▸ **PROBLEM REQUIREMENTS**:
Up to and including the line that contains "It is the live", return every line from the start of the data, unchanged.

Extracted data entries
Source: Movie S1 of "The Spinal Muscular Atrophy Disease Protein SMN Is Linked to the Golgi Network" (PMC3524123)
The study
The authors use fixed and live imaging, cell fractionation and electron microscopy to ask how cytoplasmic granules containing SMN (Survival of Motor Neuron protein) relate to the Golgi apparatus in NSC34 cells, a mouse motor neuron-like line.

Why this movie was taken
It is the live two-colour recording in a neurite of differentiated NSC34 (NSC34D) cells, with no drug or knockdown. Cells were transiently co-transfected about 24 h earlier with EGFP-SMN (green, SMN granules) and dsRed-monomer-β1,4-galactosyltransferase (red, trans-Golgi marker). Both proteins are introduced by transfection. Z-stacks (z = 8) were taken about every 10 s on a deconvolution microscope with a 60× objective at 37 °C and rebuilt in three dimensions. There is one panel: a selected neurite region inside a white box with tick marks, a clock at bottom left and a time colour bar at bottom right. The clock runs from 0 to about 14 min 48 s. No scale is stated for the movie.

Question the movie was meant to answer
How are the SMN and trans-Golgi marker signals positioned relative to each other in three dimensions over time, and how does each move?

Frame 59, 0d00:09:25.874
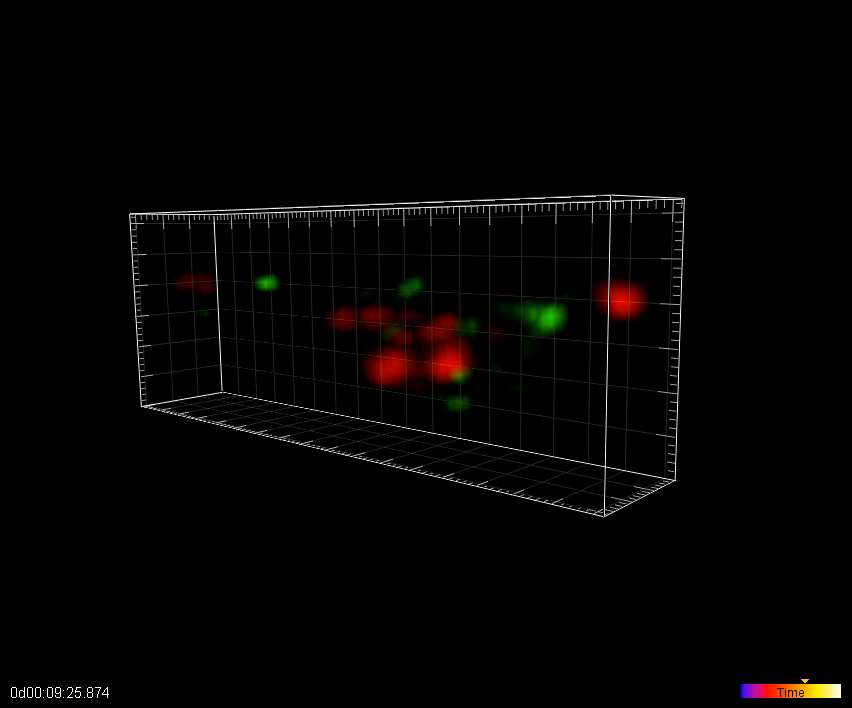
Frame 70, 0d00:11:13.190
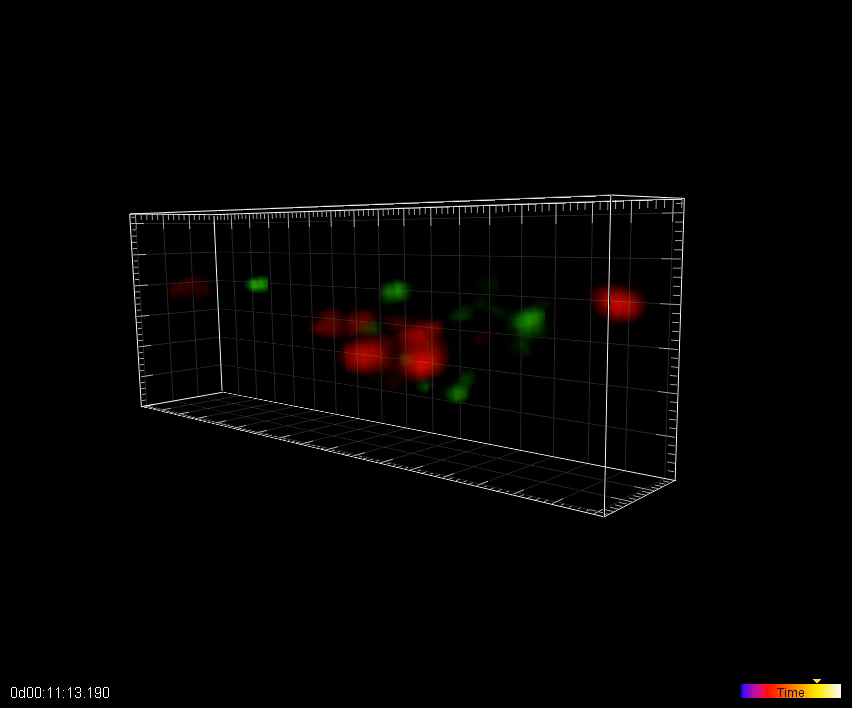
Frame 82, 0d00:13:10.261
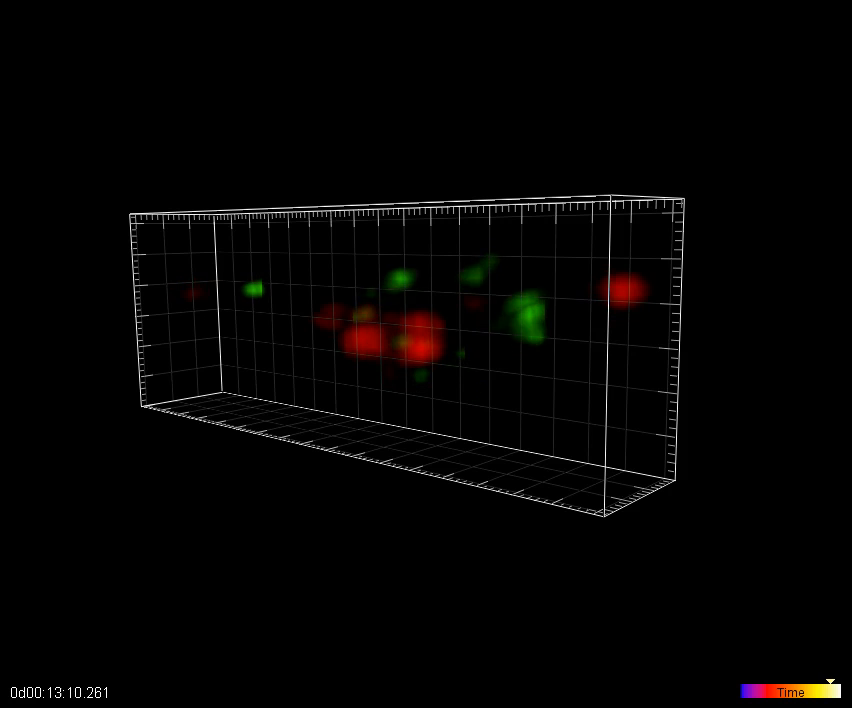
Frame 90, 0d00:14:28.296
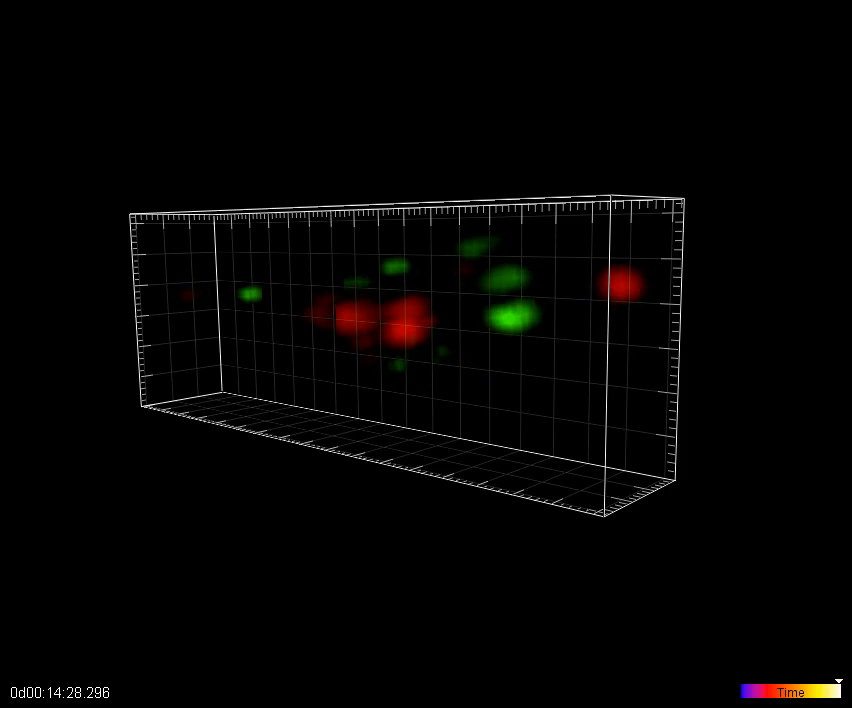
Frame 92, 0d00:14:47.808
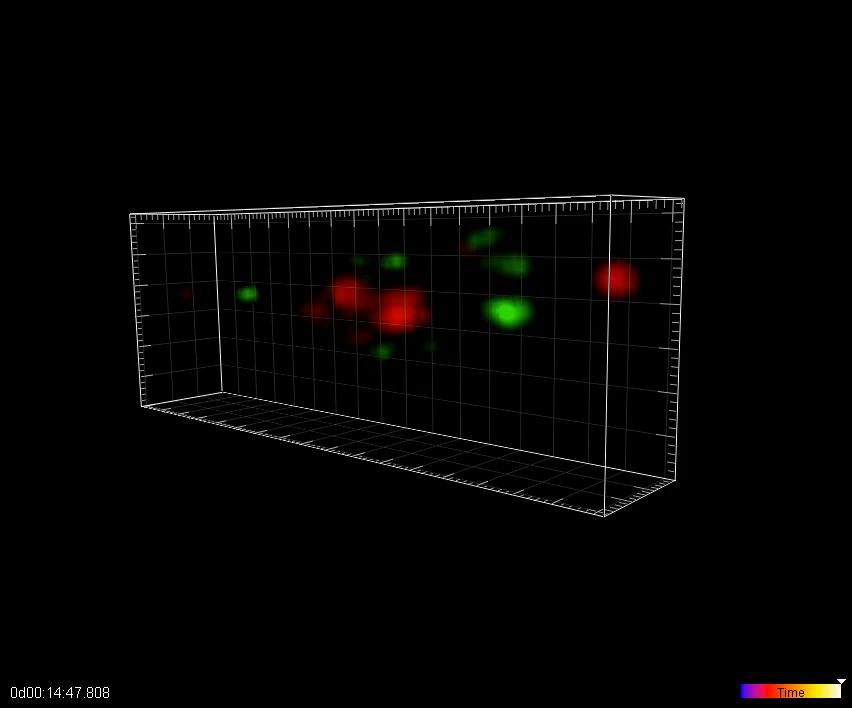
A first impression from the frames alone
The SMN cluster receives a granule without losing its internal boundary, then parts into unequal bodies, one of which becomes the brightest SMN object. Seen: a dark seam crosses the cluster by frame 76. The arriving granule meets the lower half (79-81), loses its separate outline by frames 82-84, and the lower half becomes one elongated bright body that rounds up by frame 92, while the upper half stays dim and moves off. Inference: the lower partner may have merged with the granule by relaxing to a round shape, while the upper partner did not mix, so SMN bodies of different composition or age may coexist. Elongation followed by rounding resembles liquid-like coalescence, but depth movement could also brighten the lower body.

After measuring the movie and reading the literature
Two SMN granules seem to join, neighbour separates
In one event, a moving SMN granule reaches one half of a two-part SMN cluster and can no longer be told apart from it while the other half drifts away, but in this flat view of a thick sample the change in brightness and shape cannot show whether they fused.

What cannot be settled comes first. Fusion would need a mixing test, summed intensity in the raw stacks or super-resolution, and none can be run on this rendered file. The two indirect tests that could be run, conservation of brightness and rounding, both came out against simple fusion. Everything below rests on one event in one movie.

SMN granules in this neurite meet and part. A cluster that looks like a single body in frames 71-74 has two halves with a dark seam from frame 75. A granule approaches from below and touches the lower half in frames 78-81. In frame 82 the lower lobe jumps position; two maxima are visible in frame 84 and one from frame 85 to 92. The upper half is by then separate and dimmer and moves away. So the first reader's sequence is mostly right. That the granule became part of the bright body is inferred, and near-ceiling pixels could hide a second peak.

Rounding is not a clear relaxation: aspect falls from 2.21 to 1.74, climbs back to 1.84 and 1.88, and is 1.48 only in the last frame. Lower half plus granule gave 88-108 thousand units before; the lower body averaged 158 thousand afterwards, 1.6-fold more. Reference granules dimmed in the jump step, so the gain did not change. Yet brightness in this view is not conserved even without contact between SMN bodies: the same granule went from 28 to 50 thousand and back earlier, beside Golgi signal, and 6 of 187 links of moving objects, this event included, rose at least 1.59-fold.

The source paper's Figure 1F shows how the view can mislead. At planes 36-43 the composite side view has one green cluster, and the rotated frontal view has at least two bodies. That is about five minutes earlier, so it warns rather than decides. Overlap in depth remains a strong rival (about 35%), next to ordinary joining or touching of granules (about 50%). Liquid-like coalescence (10%) and SMN bodies that refuse to mix (5%) are weakly supported.

The paper already reports constant fusion and fission of SMN granules in an axon, from another recording (Figure 3F). Fusing SMN droplets are described in stressed fibroblasts and in vitro. What is left is a single, unresolved example in which one neighbour separates. Movie S2 has no encounter to compare.

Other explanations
1. Overlap in depth, or another SMN body coming into the line of sight, with no joining: about 35%. For: Fig 1F rotated view; 8 z-planes seen obliquely; lobe jump at f82; 1.6x excess. Against: one compact maximum for 8 frames, about 80 s.

2. Liquid-like coalescence with rounding: about 10%. For: two maxima (f84) become one (f85) and aspect drops 2.21 to 1.74 by f88. Against: aspect rises again; intensity not conserved. Mean tilt in f86-91 is 14 degrees for the lower body, 11 for the upper, 7 and 8 for the left and mid puncta, which suggests shared axial blur. Counter-evidence to the blur reading: the lower body was at 32 degrees in f85 and the upper at -13 in f91.

3. SMN bodies of different composition or age that do not mix: about 5%. Compatible with two bodies staying apart, but one dye, one event and no mixing test.

4. Pure artefact: rejected as the whole story. Reference objects did not brighten. The straight right edge at x=543-544 fits a 16-pixel video block; edges recur at 399-400 and 463-464. Other edges at x=551-555 are unexplained, so a stack-edge contribution is not excluded.

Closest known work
Nearest: PMC3524123 (source; passages and Figs 1 and 3 opened). Same construct and cell line; reports SMN granules joining and parting (Fig 3F). Left as new: only the detail that in one event a neighbour separated while an arriving granule became indistinguishable from the other half.

PMC13627572 (passages opened): eYFP-SMN droplets in fibroblasts fuse into larger ones after osmotic stress. Differs: stress-induced, not neuronal.

PMC9684302 (passages opened): purified SMN droplets fuse in vitro; RNA stabilises them and sub-compartments appear inside. Differs: in vitro.

PMC10088059 (passages opened): fusion and fission of P-bodies and stress granules; fission at ER contacts. Differs: other granules.

PMC5963842 and PMC10978804 (search abstracts only, not opened): mobile SMN and SNRPB vesicles in neural cells; docking of P-bodies and stress granules limited by DDX6.

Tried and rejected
Straight right edge as proof that the stack edge cut the cluster: not usable, mostly video blocks. Global gain or bleach change as cause of the jump: rejected. Seam as a fixed pixel row: rejected. Repeated frames: no zero-difference step. Red masking as cause of the granule's earlier brightening: rejected, 50.1k without mask. Intensity conservation as a fusion test: came out against simple addition, but not decisive, because lone objects vary and the body is at the display ceiling. Rounding as a fusion test: came out against. Counting other 2-to-1 events: 5 flagged, but the detector missed the target, so no count is used. The links in a check are automatic and may include label merges (for example 1.93x at f13-14). Movie S2 as replicate: no suitable event. Crops in checks missed the object.

▸ **EXERCISE RESPONSE**:
Source: Movie S1 of "The Spinal Muscular Atrophy Disease Protein SMN Is Linked to the Golgi Network" (PMC3524123)
The study
The authors use fixed and live imaging, cell fractionation and electron microscopy to ask how cytoplasmic granules containing SMN (Survival of Motor Neuron protein) relate to the Golgi apparatus in NSC34 cells, a mouse motor neuron-like line.

Why this movie was taken
It is the live two-colour recording in a neurite of differentiated NSC34 (NSC34D) cells, with no drug or knockdown. Cells were transiently co-transfected about 24 h earlier with EGFP-SMN (green, SMN granules) and dsRed-monomer-β1,4-galactosyltransferase (red, trans-Golgi marker). Both proteins are introduced by transfection. Z-stacks (z = 8) were taken about every 10 s on a deconvolution microscope with a 60× objective at 37 °C and rebuilt in three dimensions. There is one panel: a selected neurite region inside a white box with tick marks, a clock at bottom left and a time colour bar at bottom right. The clock runs from 0 to about 14 min 48 s. No scale is stated for the movie.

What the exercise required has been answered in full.